半晌,才有人推開門,露出一張稚嫩的小臉詢問,“你們是誰?找誰?”

“我是客棧的吳營,找鎮長。”吳營立馬回答。

鎮長說過,有人走後門必定是有大事,看人若是長得正直,就放進來,門童一一打量,就點了點頭,把門開得更大一些。

鎮長家不小,是個小庭院,門童帶着幾人往裡走,約摸半刻鐘,就到了正廳。

鎮長坐在椅子上發呆,一臉愁容,門童喊了好幾聲,鎮長才微微回神,擡頭看到幾人只有一個熟面孔,便問,“吳掌柜的,什麼事?他們又是?”

“我們是三不有村的,想找鎮長問問這賦稅的事,爲什麼比去年漲了一半不說,還必須在一個月內交上,這不是要村民們的命嗎?”來時,明月兒三人就去看了告示,吃了不小的驚訝。

面對質問,鎮長連連搖頭,“十里八鄉老老少少五千人,至少每人得出一兩銀,現下我收到的,不過區區五百兩,他們不會交的,交不交都活不下去。”

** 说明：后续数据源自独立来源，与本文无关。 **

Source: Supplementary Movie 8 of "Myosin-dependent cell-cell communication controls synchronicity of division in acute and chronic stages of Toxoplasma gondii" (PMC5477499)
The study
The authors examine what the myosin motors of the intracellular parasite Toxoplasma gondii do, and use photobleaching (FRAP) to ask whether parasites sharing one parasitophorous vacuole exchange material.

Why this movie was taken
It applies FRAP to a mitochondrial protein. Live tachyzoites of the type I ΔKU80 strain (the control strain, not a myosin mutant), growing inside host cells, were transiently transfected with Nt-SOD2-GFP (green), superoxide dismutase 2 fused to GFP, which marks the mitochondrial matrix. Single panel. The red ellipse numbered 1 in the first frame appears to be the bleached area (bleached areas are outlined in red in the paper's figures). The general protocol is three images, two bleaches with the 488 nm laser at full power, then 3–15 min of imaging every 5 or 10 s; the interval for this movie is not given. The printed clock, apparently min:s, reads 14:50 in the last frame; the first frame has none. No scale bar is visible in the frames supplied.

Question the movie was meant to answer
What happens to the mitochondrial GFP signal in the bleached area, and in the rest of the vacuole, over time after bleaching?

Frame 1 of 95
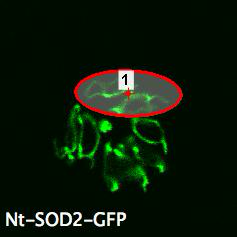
These are Toxoplasma tachyzoites growing inside one parasitophorous vacuole in a host cell, and each normally carries a single mitochondrion. In intracellular tachyzoites this organelle is known to form a lasso beneath the parasite's surface (PMC5311943). SOD2-GFP, imported into the matrix, outlines it here: closed loops ring dark cell interiors on both flanks of the group, while the short rods and patches are probably other mitochondria cut obliquely by the optical section. The round, very bright body near the left loop could be a folded or end-on mitochondrion, or accumulated reporter. Because it lies near the middle of the vacuole, it could also be mitochondrial material in the residual body left over from earlier divisions.

Tachyzoites multiply by endodyogeny, two daughters forming within each mother, and sister parasites can stay joined at their basal ends around a residual body. Such links could let soluble cytoplasmic proteins pass between cells, but a matrix protein is enclosed by two mitochondrial membranes and could spread quickly only through a continuous matrix. Bleaching one group of mitochondria tests this: exchange should restore their signal while depleting unbleached neighbours, whereas import of newly made protein should restore it slowly without that loss.

The vacuole appears to be in its pre-bleach state, because the thin, branching mitochondrial profiles inside the marked region still fluoresce. Their brightness cannot be compared fairly with their neighbours' through the overlay.

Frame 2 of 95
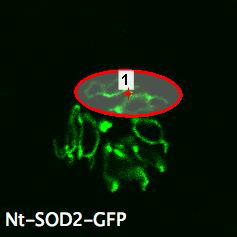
The vacuole still appears to be in its pre-bleach state: the mitochondria inside the marked region keep their SOD2-GFP signal, and no parasite outside it has clearly lost or gained any. The mitochondria change only slightly in outline. The very bright body beside the left loop now looks two-lobed rather than round, and the right-hand loop and its short tail are a little differently bent. Small movements of the organelles or parasites through a thin optical section could explain this, so it is not evidence of fusion, division or matrix exchange. The lobed outline fits a folded mitochondrion slightly better than a single round deposit, but does not settle it.

The right-hand loop reaches the edge of the marked region. If its matrix continues inside, bleaching should probably drain signal from the rest of that loop as well, through diffusion within one organelle, and this would not show transfer between parasites.

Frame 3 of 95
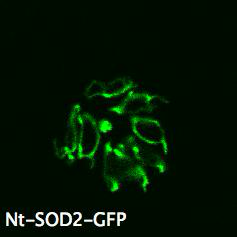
The marked parasites have not been bleached yet: with the overlay gone, their mitochondria fluoresce about as brightly as their neighbours'. SOD2-GFP fills what look like two mitochondria there. One is a flattened, wavy loop at the vacuole's edge; the other is an arched profile with a thick patch at one end, a thin tail at the other and a faint strand beneath, so it may be a second loop. They are probably the organelles of two parasites lying side by side, although a single section cannot show whether they join above or below it.

A dark gap now shows between the right-hand loop and the marked mitochondria, and the loop closes on itself. This weakens my earlier suggestion that its matrix might continue into the bleach area, so it should serve as a neighbouring donor or control.

The other mitochondria have not moved back to their first positions. This is the first image repeated without the overlay, so the round outline of the very bright body is no new observation and says nothing about how long its two-lobed form lasts.

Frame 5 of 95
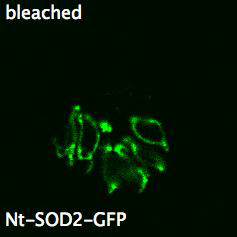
The laser has destroyed nearly all the GFP fluorescence in the two marked mitochondria: both the wavy loop and the arched profile drop to about 5% of their earlier signal, a few barely detectable specks along their former course. The organelles and their SOD2 are presumably still there, since bleaching only inactivates the chromophore, so any returning signal must come from unbleached protein supplied by another matrix or newly imported.

The right-hand loop lies next to the bleached pair yet stays a complete, bright ring, and the left loops and the bright body also keep their signal. Had the right-hand loop shared a continuous matrix with the bleached pair, free SOD2-GFP would probably have begun to drain from it already, so this favours separate compartments, though slower exchange remains possible. The small central profiles have become more curved, probably as mitochondria shift through the section.

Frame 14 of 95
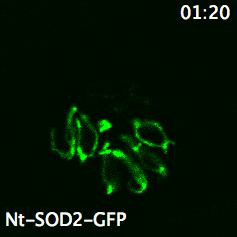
The bleached mitochondria are not being refilled: 80 s into recovery, their loops remain the same barely detectable traces, under a tenth of their earlier signal, while the adjacent right-hand loop stays a bright, closed ring. Free matrix protein would normally spread along a continuous mitochondrion within seconds, so this strengthens the case that the bleached and neighbouring matrices are separate. Import of new SOD2-GFP, which needs synthesis and GFP maturation, would probably be too slow to show yet.

The unbleached mitochondria are still moving. In a central parasite, haze between the upper patch and the lower streak sharpens into one broad, hooked band, probably a single mitochondrion tilting into the optical section, which supports the oblique-cut reading of these fragments. Its brightening is therefore not evidence of protein transfer. The outermost left mitochondrion, a bar with a branched foot before bleaching, shows a long, thin outer arc from 0:00, probably the far side of a lasso. The left loop's tail is long at 0:00–0:20, then shortens out of view, by retraction or by leaving the plane. The very bright body becomes lobed again, then compact, so its shape changes do recur, favouring a flexible, folded organelle over a rigid deposit.

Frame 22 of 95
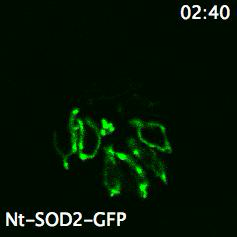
The two bleached mitochondria still receive no detectable SOD2-GFP: at 2:40 only faint threads mark their course, no more than the flicker seen earlier. The right-hand loop remains a continuous, bright ring with no obvious depletion. Another 80 s without refilling makes fast matrix exchange between these parasites less likely, although very slow transfer or import could still lie below detection.

The unbleached organelles keep changing shape. The right-hand loop goes from oval to angular, and a short arm extends from its corner toward the vacuole's centre. The central hooked band loses its hook and thins into a string of swellings, either because matrix gathers in wider stretches of one tubule or because the tubule undulates through the optical section; fission cannot be inferred. The very bright body opens into several lobes by 1:50 and stays lobed, which fits a tightly coiled mitochondrion or a cluster of fragments better than one solid deposit.

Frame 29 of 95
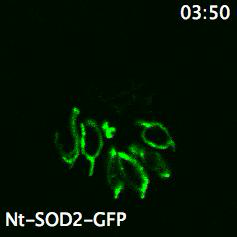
The bleached mitochondria remain cut off from their neighbours' SOD2-GFP: at 3:50 only faint, shifting threads mark them, and the adjacent right-hand loop is still a bright ring, now oval again. Another 70 s without refilling or obvious donor loss continues to favour separate matrices.

The unbleached organelles stay intact while they bend. The central string of swellings becomes one nearly continuous, curved band, so its beading was temporary and not fission; matrix redistribution or undulation through the section could each explain this. In the outermost left mitochondrion, the thick bar bends smoothly into its foot by 3:50, making a hook, while the thin outer arc first seen at 0:00 still runs beside it. Bar and arc are probably the two sides of one lasso.

The closed loop beside it puts out a tail from its narrow end, first as a short spur at 3:10 and much longer by 3:50. Because the bright spot at that pole fades as the tail appears, an end-on tubule is probably swinging into the optical section, although true extension is possible. Either way, a ring in one section can hide a tail, as expected for a lasso-shaped mitochondrion.

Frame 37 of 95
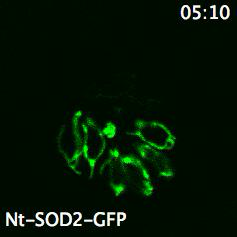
The bleached mitochondria still gain no detectable SOD2-GFP: at 5:10, only faint wavering threads mark them, while the neighbouring right-hand ring stays bright. Its thin arm toward the vacuole's centre, seen earlier, returns at 5:10 without any signal appearing in the bleached pair, so it gives no evidence of a matrix bridge.

The left loop's tail proves reversible. It shortens to a bright knob by 4:00, reappears, gives way to a thick, flat base around 4:30–4:40, then tapers out again. Brightening of the pole as the tail disappears favours a tubule swinging or folding through the section. True extension is not excluded, since brief mitochondrial extensions are known in intracellular tachyzoites (PMC5311943). Its outermost neighbour, recently a hook, forms a small loop at its base and then a longer, crossed outline with a tail, so the hook was probably part of a lasso-like mitochondrion. The bright body comes to touch the left loop, but neither visibly loses signal; overlap or contact is not evidence of fusion.

A thin arm appears at the inner pole of the faint central mitochondrion at 5:00 and by 5:10 curves outward along its flank, probably a side tubule entering the section.

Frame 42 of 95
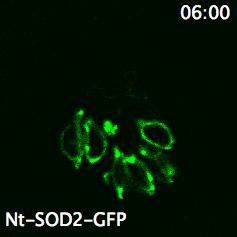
The bleached mitochondria still receive no detectable SOD2-GFP by 6:00; their faint threads shift but do not build up. The adjacent ring stays bright and becomes a smooth oval as its inward arm disappears by 5:30, so the arm's coming and going has delivered no measurable matrix protein to the bleached pair.

The unbleached mitochondria again remodel without breaking up. The left loop loses its tail between 5:20 and 5:30, leaving a knob that spreads into a thick, rounded base, the same reversible change as before. Its outermost neighbour briefly shows a small ring at its base, then its thin outer arc and thicker bar appear to meet around a dark cell interior, strengthening the lasso interpretation.

In the central parasites, faint strands now run between the upper and lower patches, which are therefore probably parts of one mitochondrion cut by the section. The arc along this mitochondrion's flank shrinks to a small, separate-looking hook between 5:20 and 6:00. A side tubule dipping out of plane would explain this; a detached fragment is possible. The upper patch also nearly touches the hooked band, but contact in one plane does not establish fusion.

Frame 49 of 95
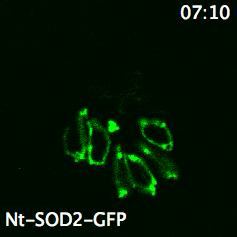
The bleached mitochondria still gain no detectable SOD2-GFP at 7:10, keeping only shifting threads, while the unbleached mitochondria remain bright. Matrix protein therefore still appears confined to each parasite, within the detection limit.

The unbleached organelles now show more clearly that there is one lasso per parasite. A thin inner strand joins the ends of the central hooked band into a closed loop around a dark cell interior. The patches beside it are linked by two faint sides into a second, narrow loop. A dark gap now separates these two, so their earlier near-contact was probably not fusion. Their long axes fan out from the vacuole's centre, as expected for a rosette of sister parasites.

The right-hand ring extends a point inward and a long tail outward at 6:30. The tail curls into a small side loop by 6:50, then folds back, while the ring stays intact. Such fast reversal suggests a flexible tubule bending through the section rather than growth.

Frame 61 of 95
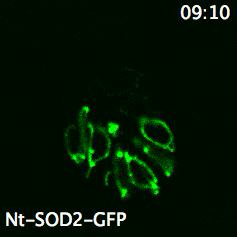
The bleached mitochondria still receive no detectable SOD2-GFP about nine minutes into recovery. Their faint threads shift without building up, and their unbleached neighbours stay bright. Any matrix exchange or import of new reporter is therefore too slow to detect so far.

The unbleached organelles keep flexing. The left loop narrows to a corner, puts out a tail by 7:50, appears open at its base around 8:10–8:30, then closes again by 9:10 with the tail still present. Such quick closure suggests that part of the tubule left the section, rather than fission and refusion.

The thin arc beside the narrow central loop, last seen shrinking to a hook at 6:00, returns at 8:50, apparently running from the inner pole, and by 9:10 is again reduced to a separate hook. Repeating this sequence in the same place favours a side tubule of that mitochondrion dipping in and out of plane over a detached fragment. The inner poles of the two central mitochondria thicken and touch near 8:10, then separate. Since both were unbleached, this contact cannot test for matrix exchange.

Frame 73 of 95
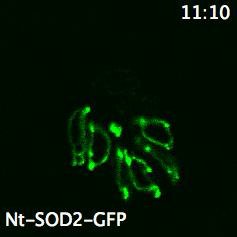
The bleached mitochondria remain unsupplied at 11:10: their faint threads have not brightened, and unbleached neighbours still hold strong SOD2-GFP, so matrix protein still appears confined to each parasite.

The main change is in the central loop, once the hooked band. Its outer side thins near the outer pole around 10:10, and from 10:30 to 11:10 a gap separates a bright, knobbed end from that pole. The knob may be the tubule turning out of the section and seen end-on, so the lasso may be intact. However, this gap lasts longer than the left loop's recent opening, and a real break cannot be excluded.

The inner poles of the two central mitochondria nearly meet again around 10:00–10:20, then part, so their contact recurs without lasting. The separate hook is gone by 9:20, which fits a side tubule dipping out of plane. Between the central loop and the right-hand ring, a hazy band resolves into a narrow, tailed loop at 10:30–10:50, then blurs again, probably another parasite's lasso passing through focus. The outermost left mitochondrion again forms a small ring at its base from 10:40, as at 5:50. The left loop's tail goes and returns, then gives way to a knob.

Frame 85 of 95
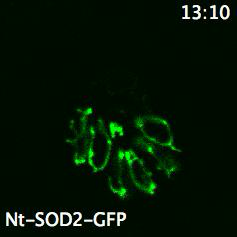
The bleached mitochondria remain unsupplied at 13:10: their traces are no brighter, and unbleached neighbours still hold strong SOD2-GFP. Two more minutes without refilling extend the evidence that matrix protein stays within each parasite.

The central lasso probably never broke. Its bright knob stays apart from the outer pole at 11:30, approaches it at 12:10 and recedes at 12:30, but by 13:10 a faint, speckled strand nearly bridges the gap, favouring a tubule that had left the section.

Other lassos change more persistently. The narrow central mitochondrion puts out an arm from its outer pole at 11:50, which curves back toward the vacuole's centre and is still there at 13:10; it may be a side branch or the lasso's other side tilting into view. The left loop opens at its upper pole from about 12:10, while its base grows a tail, then rounds off. The outermost left mitochondrion loses its smooth outer arc to short, outward-bending arms, so real breakage or branching is possible there, though unproven in one plane.

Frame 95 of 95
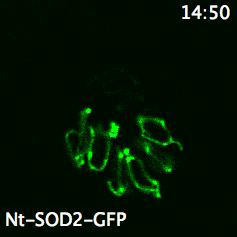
The bleached mitochondria end the movie without detectable refilling: at 14:50 faint threads still trace loops where they were bleached, so the organelles are probably intact but nearly empty of fluorescent SOD2-GFP. Their neighbours remain bright after almost 15 minutes. Each parasite therefore appears to keep its own mitochondrial matrix. This does not exclude a cytoplasmic link between the parasites, because a matrix protein could not use one unless the mitochondria themselves were continuous.

The unbleached lassos largely recover their outlines. The outermost left mitochondrion regains an outer arc, faint at 14:00, angular at 14:20 and smooth by 14:50, so the breakage I considered there is now unlikely. The central lasso is closed by 13:40 and again at 14:50, with a short tail at its outer pole, further supporting a tubule that had left the section. The left loop's upper pole still looks open, though haze spans the gap, probably tubule out of focus. The narrow central mitochondrion's curved arm persists, making it a more stable feature than the tails that come and go.

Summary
Most tachyzoites in this vacuole appear to carry a lasso-shaped mitochondrion whose matrix is filled with SOD2-GFP. The central and right-hand lassos fan out from the vacuole's centre, as expected for a rosette of sister parasites; the left pair lie side by side. Before bleaching, two neighbouring mitochondria, probably belonging to two parasites, fluoresced like the rest. The laser reduced them to faint specks (frame 5), about 5% of their earlier signal. From 0:00 to 14:50 they stayed below a tenth, while adjacent lassos, including the right-hand ring, remained bright. Two membranes enclose matrix protein, so it can spread quickly only through a continuous matrix, and none was evident between bleached and unbleached parasites.

The unbleached mitochondria flexed throughout. Tails came and went over tens of seconds to about a minute, a side arc beside one central mitochondrion appeared and shrank to a hook twice (5:00–6:00 and 8:50–9:10), the central fragments resolved into closed loops by 7:10, and the central loop seemed open around 10:30–12:30 but was closed by 13:40. Much of this probably reflects tubules bending through a thin optical section, and no fission or fusion was established. Faint loops at the bleached site suggest those organelles stayed intact.

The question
The bleached mitochondria lost about 95% of their GFP signal and did not recover: the region averaged 6% of its pre-bleach signal in the first 100 s and 4% in the last 100 s. The rest of the vacuole kept its total signal (about 1.0–1.15 times the pre-bleach level), so there was no donor loss (compare frames 3, 5, 37, 61 and 95). Matrix protein therefore did not measurably pass from unbleached to bleached parasites. In the paper's own movie of cytosolic YFP in this strain, by contrast, a bleached parasite recovers strongly within about 30 s and is level with its dimming neighbours by about 1.5 min. Exchange or import of a few percent could lie below detection in this compressed movie. Both organelles seem to have been bleached whole, so exchange between those two is untested, and no partly bleached lasso confirms that SOD2-GFP is mobile. The result does not test whether cytoplasm is shared in this vacuole.

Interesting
First, lasso tails extend, fold or vanish between images 10 s apart and last from about 10 s to just over a minute. Other live imaging found transient mitochondrial extensions of up to 30 s alongside long-lived pellicle contacts (PMC5311943), and actin and myosin A influence mitochondrial shape (PMC11486366). The mitochondrion may be a flexible tubule pushed by parasite movement or pulled at its contacts. I am confident of the shape changes but unsure of their cause. Fast volumetric imaging with a pellicle marker, with and without actin or microtubule inhibitors, would separate bending from growth.

Second, one very bright body near the vacuole's middle repeatedly switches between compact and lobed, and never becomes a lasso. About eight other mitochondria can be counted, including the bleached pair, so it may be an extra one. Mitochondrial material in the residual body is a good candidate: the paper's serial electron micrographs of this strain show coiled mitochondrial profiles there. A collapsed mitochondrion in one parasite is less likely, as these were rare and found only in lone parasites (PMC5311943). A lasso seen end-on remains possible, and my confidence is moderate at best. A residual-body marker, a membrane-potential dye and correlative electron microscopy would help.

Third, the inner poles of the two central mitochondria meet near the vacuole's centre (about 8:10), separate, and nearly meet again around 10:00–10:20. The same micrographs show mitochondria reaching through the basal neck toward the residual body, so mitochondria may approach the shared connection without fusing; I am moderately sure of contact in projection, not of its location. Bleaching just one of them, with a residual-body marker, would test both.

所以他沒臉見鄉親們,礙於上頭的壓力,又不得不收稅銀,現在兩頭不是人。

“鎮長見過朝廷公文嗎?”元卜冷聲問,對鎮長實在是厭惡。

鎮長楞楞的轉頭看向元卜,後知後覺的搖頭,“未曾。”

“朝廷未下發公文,那爲何增加賦稅?且近年來無災害,豈會多收?鎮長就不懷疑?”元卜越問,越意識到事情的嚴重性,也是如此,才叫貪官無所畏懼。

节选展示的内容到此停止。